平日のスタジオ利用が経営の柱となり、2022(令和4)年、空いた週末に「原稿執筆カフェ」を開始。入店時に自分で決めた執筆目標を書き、1時間ごとに店長が声をかけるという独特の仕組みが話題を呼んだ。これまで約2500人が利用し、文章だけでなく絵や動画編集など、多様な創作活動が行われている。「集中して書いている人が集まって、おしゃべりもBGMも無い図書館のような空気の中で書くと驚くほど進む、とみなさん言われます」と川井さんは話す。
▼関連情報
原稿執筆カフェ(外部リンク)
高円寺三角地帯のオーナー川井さんのもう一つの顔が、千代田区神田にある「絶滅メディア博物館」の館長だ。その始まりは高円寺三角地帯の店の一角にウォークマンや携帯電話の旧型機を展示したことだった。現在はJR神田駅近くのビルにコレクションを集約して、家庭で使われなくなった動画カメラ、写真カメラ、パソコン、記録媒体などを展示する私設博物館である。
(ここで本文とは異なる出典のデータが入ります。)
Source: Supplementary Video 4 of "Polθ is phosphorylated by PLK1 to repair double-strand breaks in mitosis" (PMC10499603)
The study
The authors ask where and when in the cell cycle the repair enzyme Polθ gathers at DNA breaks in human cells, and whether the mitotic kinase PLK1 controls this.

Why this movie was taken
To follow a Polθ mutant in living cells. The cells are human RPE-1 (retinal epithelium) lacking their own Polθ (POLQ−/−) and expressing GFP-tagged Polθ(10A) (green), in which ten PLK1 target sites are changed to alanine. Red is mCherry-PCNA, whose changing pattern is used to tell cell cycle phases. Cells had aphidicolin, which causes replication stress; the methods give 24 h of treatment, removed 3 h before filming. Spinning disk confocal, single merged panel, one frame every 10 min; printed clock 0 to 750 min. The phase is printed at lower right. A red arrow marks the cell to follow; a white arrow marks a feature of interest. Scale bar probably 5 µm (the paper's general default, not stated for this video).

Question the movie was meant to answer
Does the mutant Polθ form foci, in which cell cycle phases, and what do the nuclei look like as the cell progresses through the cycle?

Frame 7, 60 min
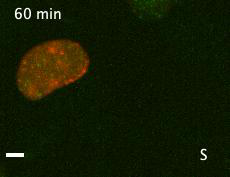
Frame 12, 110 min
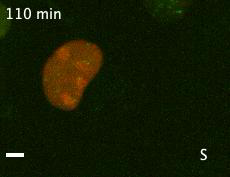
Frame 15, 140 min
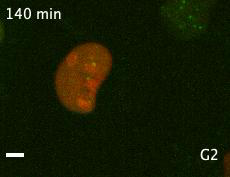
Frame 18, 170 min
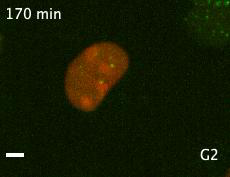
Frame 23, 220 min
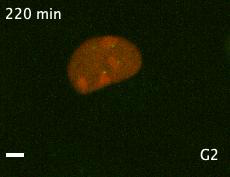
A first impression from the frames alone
A neighbour builds many bright Polθ(10A) foci while the followed cell has only a few weak ones. Frames: a nucleus with almost no mCherry-PCNA enters view, shows a few puncta at 60-100 min and many by 140-170 min. Inference: the PLK1-site mutant can form numerous foci in at least some cells that still have a nucleus, so recruitment outside mitosis may be largely PLK1-independent and vary with damage load, phase or expression. Aggregation is possible. The followed cell alone under-represents this capacity.

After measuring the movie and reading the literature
Mutant Polθ foci in a neighbouring interphase nucleus
One neighbouring nucleus really carries more and brighter dots of the mutant repair enzyme than the followed cell at the same moment, but it seems to drift into view already carrying them, and the paper already counts such dots in non-dividing cells.

Three tests that the claim needs cannot be run: a damage marker, a cell-phase marker for the neighbour, and an untreated 10A movie.

Polθ joins broken DNA ends, and the authors propose that PLK1 phosphorylation lets it gather at breaks in mitosis. The finding says that a neighbour builds many bright foci of the unphosphorylatable mutant while the followed cell has few, and infers PLK1-independent recruitment outside mitosis.

One nucleus supports it: 1 of 5 low-PCNA tracks reaches five spots. Its foci are real. It shows up to 12, against one false spot in 180,000 background pixels, and the pattern persists above chance in three of seven transitions tested. The other four fail, where spots are few or the nucleus is leaving.

The comparison with the followed cell holds at matched times. After removing the red pattern, the neighbour has 1.9-7.1 spots per 1000 pixels in frames 9-20 and the followed cell 1.1-2.6. Earlier, in S phase, the followed cell has a corrected 2.5-7.4, so it is not always poor. My raw counts for it were too generous: at most 10 of 25 spots were green-dominant.

"Builds" is not shown. The visible area grows about fivefold, and over frames 5-20 neither spot density (rho 0.06, p=0.83) nor contrast (rho 0.23, p=0.41) has a trend. With one partly visible nucleus, a modest rise is not excluded.

Aggregation is not excluded. The neighbour has less diffuse GFP than the followed cell, and brighter tracks reach at most three spots, which argues only against a simple expression effect.

The other movies do not reproduce it. In the matched wild-type movie, at least 13 low-PCNA tracks have no example. Neighbours with many more, larger bodies appear in the BRCA2-/- movie. So ordinary cell-to-cell variation is supported by the paper's plot, not by these movies.

The paper supplies the inference. It states that the mutant is recruited in interphase but not mitosis and cites this video. Fig. 3f shows interphase counts with a tail to about 70, Extended Data Fig. 8a shows S-phase foci with and without aphidicolin, and 7k shows that the mutant restores repair in asynchronous cells. PLK1 inhibition leaves interphase foci unchanged but lowers G2 foci in BRCA2-/- cells, so "outside mitosis" is too broad.

What is seen is one interphase-looking nucleus with mutant foci. Its phase, cause and link to damage are untested. Only that unphased example is absent from the text read.

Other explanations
1. True build-up during 60-170 min. For: near-zero spots at frames 4-5, brightest spots at frames 17-18. Against: no trend in density or contrast over frames 5-20. Low power; about 25% as a contributing process, compatible with the best reading.
2. Aggregation. For: no damage marker here. Against: diffuse GFP is lower than in the followed cell, and brighter tracks (G 40-46, also PCNA-positive) reach at most 3 spots. That argues against a simple expression effect only. About 10%.
3. Codec or bleed-through artefact. Against: 1 false spot in 180,000 px, matched patterns in three transitions, green-dominant spots with almost no red. About 2%.
4. G1 nuclear bodies. Against: few 10A bodies in G1; bodies in Videos 3 and 5 are larger and fewer per followed cell. Phase unknown. About 6%.

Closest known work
PMC10499603 (source; opened) is the nearest: same mutant, drug and video, with interphase foci counted per cell. Left as new: only an unphased description of one bystander. PMC12661054 (passages opened): CIP2A-TOPBP1 and mitotic Polθ recruitment; in the passages read it scores Polθ foci in mitosis, not 10A in interphase. PMC11541566 (search result only): POLQ-dependent structural variants form mainly after mitotic entry under aphidicolin.

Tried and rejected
Raw spot counts in the S-phase followed cell: they overstate foci, since at most 10 of 25 are green-dominant. Red-green correlation as a bleed-through test: high even in the neighbour with almost no mCherry, so it reflects the codec. Raw spot count as evidence of build-up: confounded by visible area. Automated bystander counts in Videos 3 and 5: masks included haze and labelled cells.

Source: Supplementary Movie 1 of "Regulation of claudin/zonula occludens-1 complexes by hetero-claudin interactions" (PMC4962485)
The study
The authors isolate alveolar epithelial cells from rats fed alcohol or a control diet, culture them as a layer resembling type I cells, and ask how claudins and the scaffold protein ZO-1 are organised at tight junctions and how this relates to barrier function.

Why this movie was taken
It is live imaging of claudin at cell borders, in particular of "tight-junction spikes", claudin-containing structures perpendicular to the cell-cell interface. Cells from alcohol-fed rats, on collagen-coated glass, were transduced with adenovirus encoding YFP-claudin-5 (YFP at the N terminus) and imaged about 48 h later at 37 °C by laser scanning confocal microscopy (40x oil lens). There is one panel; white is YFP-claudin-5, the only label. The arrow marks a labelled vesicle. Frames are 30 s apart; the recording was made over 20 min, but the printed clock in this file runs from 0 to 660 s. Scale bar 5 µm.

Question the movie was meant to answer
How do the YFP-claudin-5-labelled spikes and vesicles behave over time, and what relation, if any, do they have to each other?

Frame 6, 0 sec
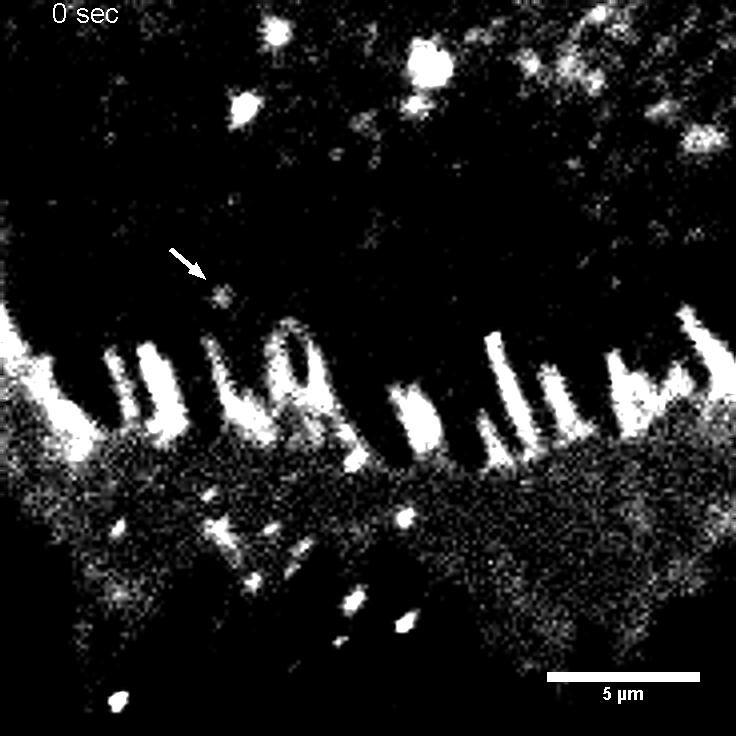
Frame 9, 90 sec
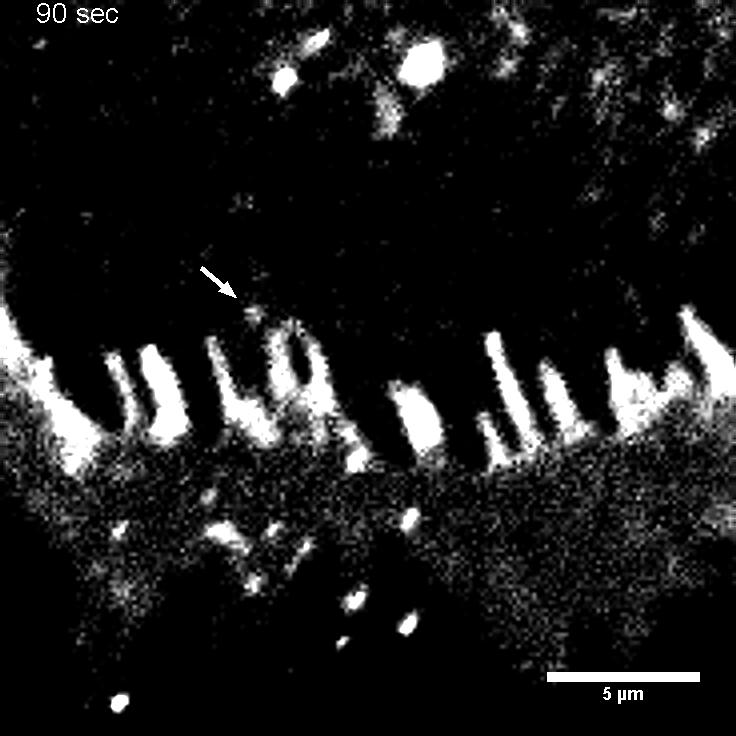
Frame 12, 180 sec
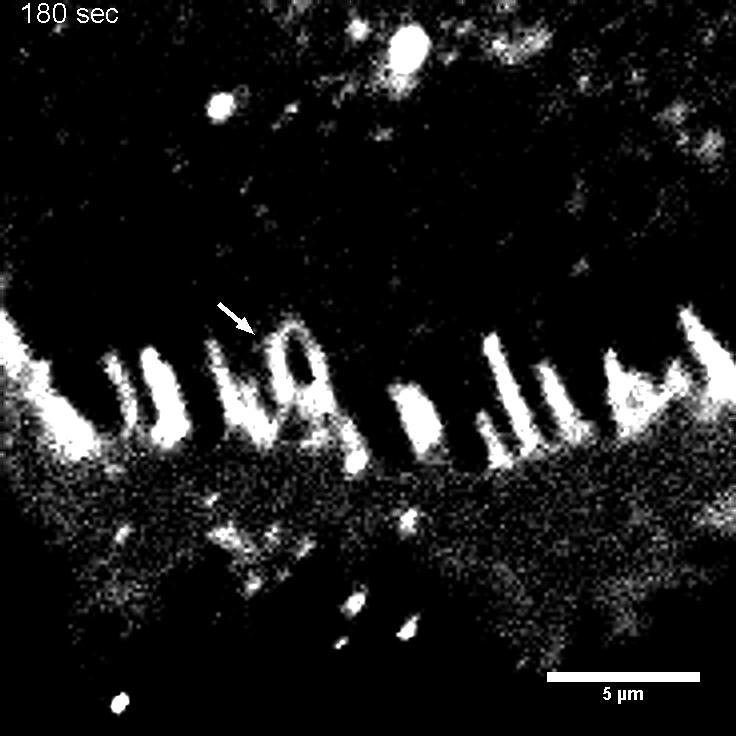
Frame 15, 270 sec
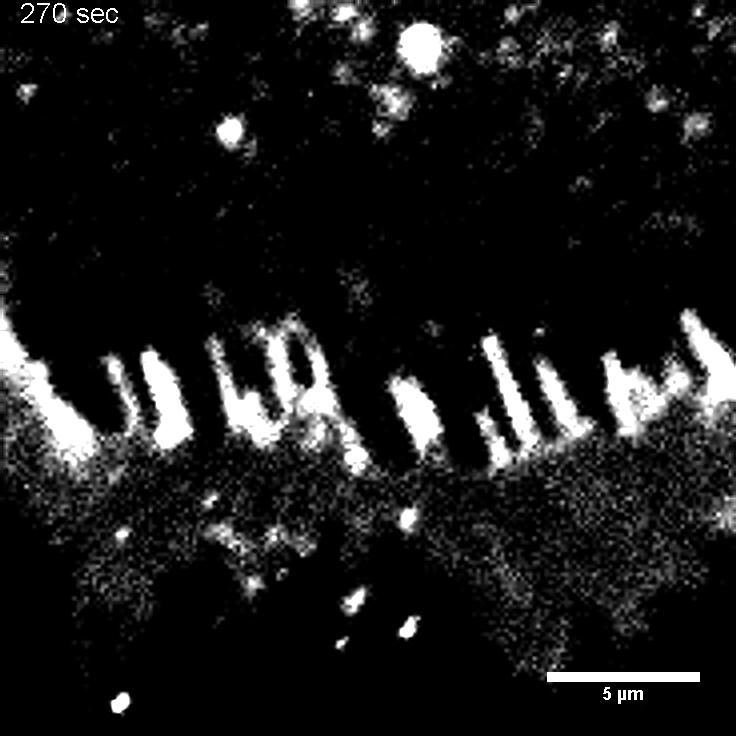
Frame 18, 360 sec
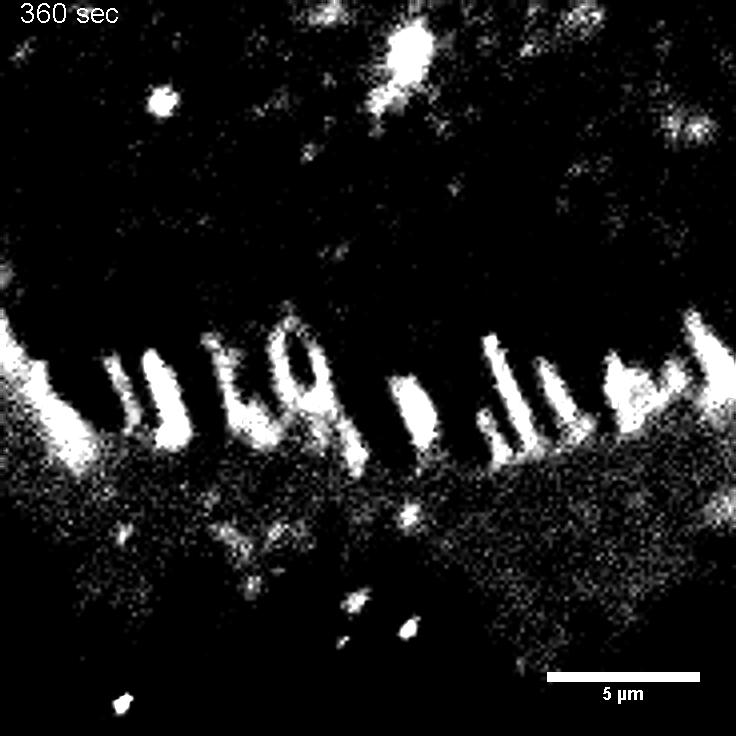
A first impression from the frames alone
Two vesicles about 7-8 min apart approach the same loop shoulder: possible spike-to-spike relay. Seen: the first vesicle reaches the loop by 150 s, and the body that leaves the slender spike at 600 s moves toward the loop at 630 s and nearly stalls beside it at 660 s. Signal also comes and goes on the loop shoulder at 240-300 s and between the two spikes at 330-450 s. Other spikes show little comparable traffic. Inference: the loop may be a local capture site, passing claudin-5 between neighbouring spikes without a trip to deep endosomes. Two approaches could be chance.

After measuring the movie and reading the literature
Claudin bodies near two spikes; hand-over unproven
In one film, one claudin-5 body merges optically with a looped spike and about eight minutes later another leaves the slender spike beside it and drifts toward the loop, but the film ends before it arrives, and clustering at this site is too thinly sampled to show a hand-over between spikes.

The test this idea most needs, following claudin from one spike into the next, cannot be run with one label, and the second vesicle does not arrive before the film ends. A relay is therefore not shown.

Claudin-5 at this border of alveolar cells forms a row of spikes. Two bodies were tracked. One comes from 2.05 µm away into contact with the loop between 0 and 150 s. Random steps of the same sizes seldom do this (0.9% reach the loop within five steps; 2.7% travel as far), so some direction or attachment is plausible. The other detaches from the slender spike at 600 s, moves 0.67 µm and then 0.10 µm, and remains 0.98 µm from the loop. So 1 of 2 reaches it. The second is about 1.2 µm from the first landing point, and its slow last step is not a proven stall: the first body also slowed to 0.24 µm before continuing.

The signal between the spikes at 270-390 s is present. This gap fluctuates while three other dark gaps stay nearly black. Counting sightings, 8 of 10 lie here, but these repeat the same bodies. Counting bodies, it is 3 of 5, or 2 of 4 without one faint dot, which chance could give (about 0.09 and 0.5).

In the interval the printed figure skips, the slender spike is thinner when the gap is brighter (r -0.80), whatever threshold is used. Allowing for my choice of interval, p is 0.12, and the loop's flank changes with the gap too (r 0.92). Docking and undocking is one reading; folding of both spikes is another.

In Movie 2, claudin-18 at one head joins and leaves repeatedly by eye, but no passage between spikes was seen. My detector missed most of those head events and found nearly static bodies by the left-hand spikes, so it cannot show absence.

The paper prints both events in the same box as fusion and budding. The supplementary pages viewed show spike morphology only. Claudin recycling and claudin-5 uptake into neighbouring cells are established. What remains new is a description, at one pair of spikes in one film, that both events share a site and that the second body heads part of the way to the loop. Photoconversion in the slender spike with faster, unsaturated three-dimensional imaging would test exchange.

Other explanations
1) Directed relay with the loop as capture site, about 8%. For: random walks rarely reproduce the first body's arrival (0.9% within five steps). Against: 1 of 2 bodies arrives; the first body's origin is unseen; 10% of two-step walks approach the loop as much as the second did, and long walks from its start touch the slender spike first in 33% and the loop in 29% because these are nearest. Needed tests: cargo tracing (photoconversion) and a longer film; neither can be run here.
2) Folding or side branches of the two spikes, or focus change, about 20% for the intermediate signals. For: at 360-510 s the body looks like a side bulge of the slender spike; the loop flank changes together with the gap (r 0.92); the loop lengthens. Against: clearly detached bodies at 0-120 and 600-660 s; tall and thick spikes do not follow the gap at 330-510 s (r 0.22, 0.01), although at 0-300 s the thick one does (r -0.63).
3) Noise: excluded for the two main bodies (smoothed peaks 91-241 on near-black background), possible for faint shoulder flicker and the 480 s dot (peak 79). Clipping prevents mass balance.
4) Chance double visit by unrelated vesicles: not excluded, and part of the best explanation.

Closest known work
Nearest: PMC4962485 (source, opened in part), same two bodies, same fusion and budding. Left as new: only that both events and the intermediate signal lie at one pair of spikes, and the second body's partial approach to the loop. PMC5557494 (opened in part): claudin-5 cross-over endocytosis into neighbouring cells and on to lysosomes; no return to a nearby junction site. PMC3291620 (opened in part): claudin-1/-2 endocytosed and recycled in MDCK cells by biotinylation; no local live tracking. Other searches returned no title or opening describing local spike-to-spike passage; weak evidence of absence.

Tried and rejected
Drift and repeated frames: rejected as causes. All-rim event count: unusable, counted spike edges. Detached-body count: useful only after discarding cluster fragments by eye. Spike-gap alternation as proof of docking: withdrawn, selection-corrected p 0.12; whole-movie r -0.39 is matched by a control spike (-0.37), and 0-300 s shows none (-0.17). Clustering as a statistical claim: withdrawn at body level. Same detector in Movie 2: missed most head events, so no negative is drawn. Mass balance in the loop: impossible, spikes saturated. Cargo tracing and a longer film: cannot be run.

2020(令和2)年頃から家庭で不要になった機器の寄贈を呼びかけ、集まった約4000点のうち3000点と関連書籍1000冊、製品カタログ2500冊を整え、2023(令和5)年1月にオープンした。
展示物は1950〜2000年代の機器が中心で、格子状の棚にメーカー別に並び、映画やドラマで登場した資料と共に紹介される。触ってよし、撮影もOKというスタイルは珍しいが、その写真や動画がネットで拡散され「分散記録」として残ることも狙いのひとつだ。「メディアは記録じゃなくて体験なんです。再生されてこそ意味がある」と川井さんは語る。外国人観光客が来館者の6〜7割を占めるのも特徴だ。マンガやアニメが日本文化の人気コンテンツとして外国人観光客を集めているが、「そのルーツとして日本の失われゆくメディアに関心を向ける外国人来館者が増えている」というのが川井さんの実感だ。
▼関連情報
絶滅メディア博物館(外部リンク)
高円寺三角地帯も絶滅メディア博物館も、川井さんの強い興味と好奇心から生まれた場だ。これらの改善のために川井さんは「最適化」という言葉をよく使うが、そのやり方は独特だ。「店内のお客さんの反応を常に観察して、少しだけ棚の配置を変えたり声の掛け方を変えるんです。それだけで滞在時間が延びたり口コミが広がる。小さな工夫が連鎖して場所のあり方が変わる様子がまるでバタフライエフェクトみたいで楽しいんです」と語る。
封切り酒場には「映画監督作品年表」や「映画鑑賞日記」をきっかけに、初対面の客どうしが語り始める光景がある。映画は世相を映し、個人の記憶も呼び起こす。「高円寺三角地帯や絶滅メディア博物館って、売上より“記憶に残る空間”を維持することが大事なんです」という川井さんが運営する文化拠点は、映画やメディアを通じて、人が過去の自分と出会い直し、新たな記憶を共有する場になっている。気軽にドアを開けてみてほしい。
封切り酒場も絶滅メディア博物館も、川井さんの人柄がそのまま空間に現れていた。知識を語るのではなく、「体験としてどう再生できるか」を大切にし、来る人の記憶が自然と動き出す環境を整えている。「場の最適化」のやり方から川井さんのクリエイティブのスタイルを感じた。
川井さんを今夢中にさせているお宝が、封切り酒場の片隅に置かれたAgfaの映写機だ。横浜のリサイクルショップで見つけた古びた映写機には、1932年1月1日イギリス・サウサンプトン港からニューヨークへ向かう大西洋航路行の客船ベレンガリア号の荷札が付いていた。持ち主は日本人K.SHIMANAと記されている。「この持ち主と映写機の謎を調べているとワクワクするんです」と語る川井さんの表情は、少年時代に「映画という窓」から世界を見ていた少年時代の姿そのものだった。